Der 4:1-Erfolg gegen Genève-Servette HC war mehr als nur ein gelungener Re-Start nach der Olympia-Pause. Er war ein Statement im engen Rennen um die Play-In-Plätze. Drei Tage später wartet die nächste Westschweizer Aufgabe auf das Team von Trainer Johan Lundskog – Fribourg Gottéron.
Lakers-Führung
Das Spiel beginnt temporeich und ausgeglichen. Kleine Fehler prägen die Startphase: Erst verliert Reto Berra-Ersatz Joren van Pottelberghe beinahe die Scheibe, dann scheitert Sandro Schmid nach Lakers-Fehlpass an Melvin Nyffeler.
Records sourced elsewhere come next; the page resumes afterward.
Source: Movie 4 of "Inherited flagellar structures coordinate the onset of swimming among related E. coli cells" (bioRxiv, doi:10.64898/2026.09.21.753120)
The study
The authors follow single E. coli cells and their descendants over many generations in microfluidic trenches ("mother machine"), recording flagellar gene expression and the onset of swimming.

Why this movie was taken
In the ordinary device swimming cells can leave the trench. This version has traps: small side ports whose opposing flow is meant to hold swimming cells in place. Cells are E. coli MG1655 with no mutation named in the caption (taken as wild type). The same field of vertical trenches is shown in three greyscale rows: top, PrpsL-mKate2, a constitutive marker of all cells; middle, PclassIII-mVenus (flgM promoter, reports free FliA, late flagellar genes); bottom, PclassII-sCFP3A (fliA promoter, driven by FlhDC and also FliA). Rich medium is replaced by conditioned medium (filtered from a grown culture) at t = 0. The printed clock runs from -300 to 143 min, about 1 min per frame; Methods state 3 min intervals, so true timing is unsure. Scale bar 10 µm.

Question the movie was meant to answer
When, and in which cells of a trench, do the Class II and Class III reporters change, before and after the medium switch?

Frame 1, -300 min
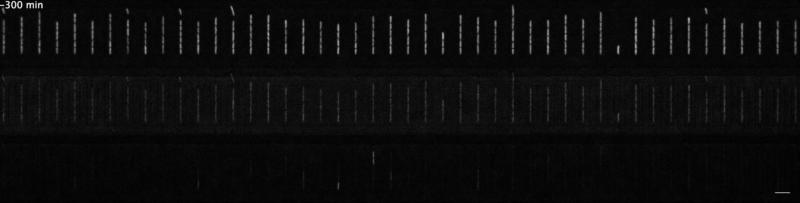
Each trench holds a lineage of rod-shaped *E. coli* growing and dividing in single file. The mother cell sits at the closed end, where the columns line up evenly, and its descendants are pushed toward the open end, where a few cells lean out. Flagella are costly, and known work shows that their genes are switched on in a cascade. FlhDC activates Class II genes, which encode the hook-basal body, FliA and its inhibitor FlgM. Once the hook is complete, FlgM is exported, and the freed FliA turns on Class III genes for filament and chemotaxis. Replacing rich medium with conditioned medium will test how this cascade responds as conditions approach those of a grown culture.

Now, 300 min before the switch, the constitutive PrpsL reporter shows nearly every trench well populated, with one holding only a short stub of cells. Most cells keep Class II off, but short stretches in a few trenches express it, some near the closed end and one brighter stretch nearer the open end. These are probably single cells or close relatives sharing inherited reporter. PclassIII is faint and similar in nearly all cells, including those without visible Class II signal, so it is probably basal expression or background rather than free FliA activity.

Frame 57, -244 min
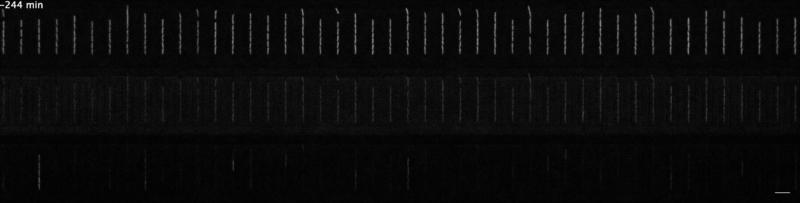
Class II genes are firing in sporadic pulses within individual lineages, even in unchanged rich medium. In one trench near mid-field, the short PclassII-positive stretch by the closed end lengthens into most of the column, then fades. Another lineage near one edge lights up from about -268 min, is brightest near -258, and is now spread along most of its trench, dimmer. This supports the inherited-reporter reading: a mother cell or near relative probably makes a burst of stable reporter, and growth and division then share it among descendants and dilute it. Elsewhere, shorter stretches come and go, some carried out of the open end.

In the mid-field lineage, PclassIII also rises weakly, to two or three times its baseline between about -297 and -275, and is then diluted and pushed out. The brighter edge pulse raises no PclassIII at all. A pulse in rich medium can therefore free a little FliA, but none has yet produced a strong late response.

The stub of cells refills its trench, doubling about every 8 frames, and intact columns stretch at a similar pace, about every 7. One minute per frame would be too fast for *E. coli*, whereas 3 min per frame gives a plausible 22 to 25 min.

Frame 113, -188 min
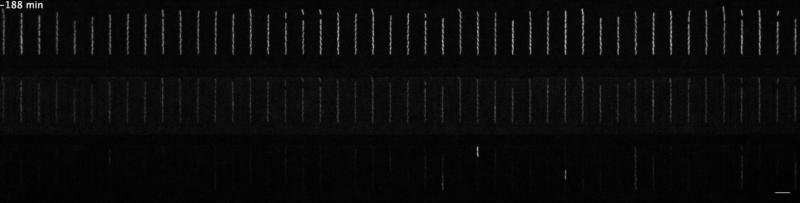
A lineage at a closed end now fires the strongest Class II burst so far, and the burst stays confined to its own trench. PclassII lights a short stretch there, probably the mother cell and close kin, at about -225 min. It lengthens and brightens until nearly the whole column is strongly positive at -207, so synthesis must outpace dilution at first. Signal then falls first near the closed end while the bright cells are pushed out of the open end by about -198. The promoter has probably shut down, leaving growth to dilute a stable reporter. PclassIII shows no matching rise, so FlgM probably still holds FliA inactive there.

From about -200, the physiology of the whole field shifts. Columns elongate more slowly, doubling about every 9 to 10 frames instead of 7, and the basal PclassIII signal begins to climb in nearly all cells at -199, levelling off by about -190, while PrpsL rises by about a fifth. Slower dilution of stable reporters probably explains much of this. At 3 min per frame, -200 is 300 min after the start, so conditioned medium has probably reached the cells about now, whatever the printed clock says.

Two other trenches have just gained short bright PclassII stretches away from the closed end, so non-mother cells probably fire too.

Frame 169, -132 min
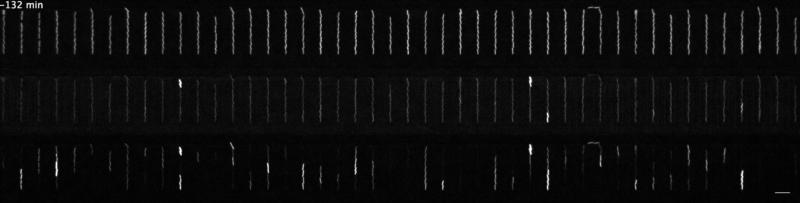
Late flagellar genes now come on strongly for the first time, in a few cells among a much wider wave of Class II firing. Class II reporter marked just one trench in 46 at -179 min, about 12 at -160, and just over half by now. Most lineages fire for the first time between about -175 and -140, so a shared cue raises the chance of firing while lineages still differ in timing and strength. The wave follows the field-wide slowing of growth at -200, so it is probably the response to conditioned medium: at 3 min per frame, it begins roughly 70 min after that slowing. Relief of a nutrient-dependent brake on FlhDC is one possible route, but nothing here reports FlhDC.

In one trench, PclassII starts in mid-column cells at about -149, and PclassIII follows at -143 in only part of the positive stretch, then intensifies as the cells are pushed to the open end. A second trench repeats this at -141. Those cells have probably finished hooks and exported FlgM, freeing FliA, 6 to 8 frames after Class II began. At a closed end beside the first, PclassIII is already rising at -152, slightly before Class II becomes strong, fitting FliA's known feedback on its own promoter. Most Class II-positive cells remain at the PclassIII baseline, so early-gene activity alone does not suffice.

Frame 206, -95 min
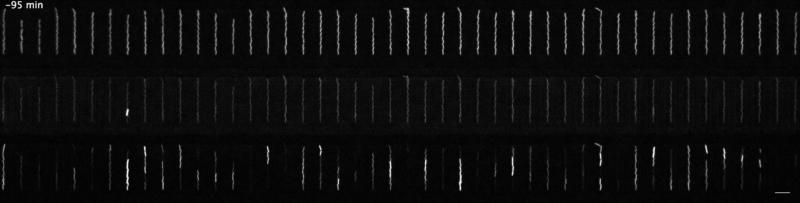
Class II firing has settled into frequent but unsynchronised pulses, with reporter in about 30 of 46 trenches at any moment, while late expression stays rare. PclassII brightens and fades in different lineages at different times, so the shared cue probably makes pulses more likely rather than setting their timing.

PclassIII appears in only a few trenches at once. In one lineage near the edge, it intensifies by -126 in cells at the open-end side of a strong Class II stretch. Those cells reach the open end by -120 and vanish in a single frame at -119, taking about 8 µm of the column with them. Their kin nearer the closed end stay at the PclassIII baseline while their Class II reporter fades. A few trenches away, a Class III-positive stretch appears at -120 near the open end and is gone by -113. A longer one in mid-field lasts from -119 to -103, and another is lost abruptly at -95 with the end of its column.

Growth carries these cells to the mouth, but steps of 6 to 8 µm in one frame are more than growth gives, so swimming or flow probably finished the job.

By -95, a new short stretch near another closed end is strongly PclassIII-positive within a bright Class II column, so probably only a subset there has freed enough FliA.

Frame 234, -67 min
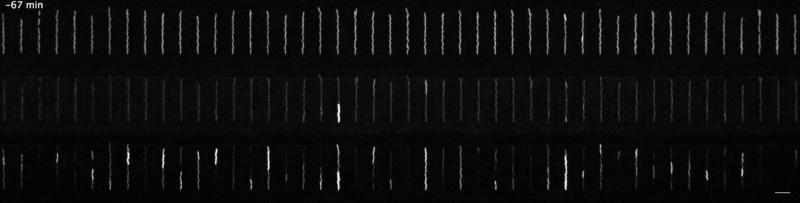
Class III firing now follows Class II firing after a delay, and only in some lineages. In one trench, PclassII has been building near the closed end since about -100. PclassIII switches on there at -80, is strong by -76 in the end cells, probably including the mother, and spreads over more of the closed-end half of the column by -67. The lag of about 20 frames, perhaps an hour at 3 min per frame, is long enough for hooks to accumulate and FlgM to be exported. PrpsL does not rise with it, which argues for promoter activation. A few trenches away, PclassIII rises at -86 in cells a little way out from the closed end while PclassII is renewed behind them, so relatives in one column probably occupy different cascade stages.

Between them, a lineage with strong PclassII at -90 fades without leaving the PclassIII baseline, so its pulse probably freed too little FliA.

The Class III stretch seen at -95 lengthens as growth pushes it to the open end by -76, and the last of it is gone by -68. This gradual passage fits displacement by growth. Late in the interval, PclassIII also comes on at another closed end, again inside a bright Class II stretch.

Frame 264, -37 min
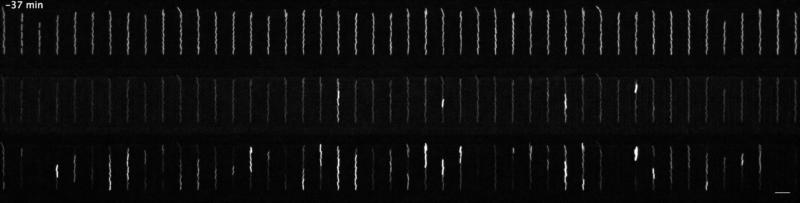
Class III firing is also a pulse, and its end can now be seen in cells that stay put. In the mid-field lineage that turned on at the closed end, the PclassIII-positive stretch lengthens until it fills nearly the whole column by about -54. Its outer part then drops away within two or three frames from -53, shortening the column, which is too sudden for growth and leaves swimming or flow as explanations. The remaining positive cells refill the trench by -47, so cells with active late genes keep dividing. PclassIII then dims along the column by -37, including where the mother sits, which displacement cannot explain. FliA activity has probably dropped, leaving growth to dilute stable mVenus, although display saturation may hide when the drop began. PclassII remains strong there, so early-gene expression may outlast or restart after the late pulse.

A second closed-end lineage stays strongly PclassIII-positive through most of the interval, its labelled stretch lengthening outward. Late expression also starts away from the closed end: in two other trenches, short PclassII stretches appear around -52 to -47, and PclassIII follows at -44 to -41. Another lineage shows just a weak PclassIII rise that soon fades, so the late response is not strictly all-or-none.

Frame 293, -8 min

In der 18. Minute nutzt Victor Rask einen Konter zum 1:0. Kurz vor der Pause bringt eine Strafe gegen Albrecht Fribourg für den Start ins zweite Drittel in Unterzahl.
Aufkommende Gäste
Im zweiten Drittel verpassen es die Gäste, aus einer Überzahl Kapital zu schlagen, gleichen aber wenig später aus dem Nichts aus: Ty Rattie lenkt einen Schuss unhaltbar zum 1:1 ab.
Die Lakers vorerst souverän
Eine kurze Phase mit Strafen auf beiden Seiten leitet danach die stärkste Phase der Lakers ein. Rapperswil-Jona übernimmt die Kontrolle, setzt sich fest und wird nach einer Strafe gegen Marchon belohnt: Gian-Marco Wetter trifft per Nachschuss zur erneuten Führung. Die St. Galler bleiben dominant und erzielen beinahe das 3:1, das nach Videoreview aber nicht zählt.
Späte Wende
Es sollt rückblickend ein wegweisender Moment gewesen sein. In der hektischen Schlussphase entgleitet den Lakers das Spiel. Rattie erzielt mit seinem zweiten Tor den neuerlichen Ausgleich. Und 1:23 vor Ende der regulären Spielzeit trifft Patrik Nemeth zum 3:2 für Gottéron. Für die Lakers eine höchst ärgerliche Niederlage in einem Spiel, das sie vermeintlich schon gewonnen hatten.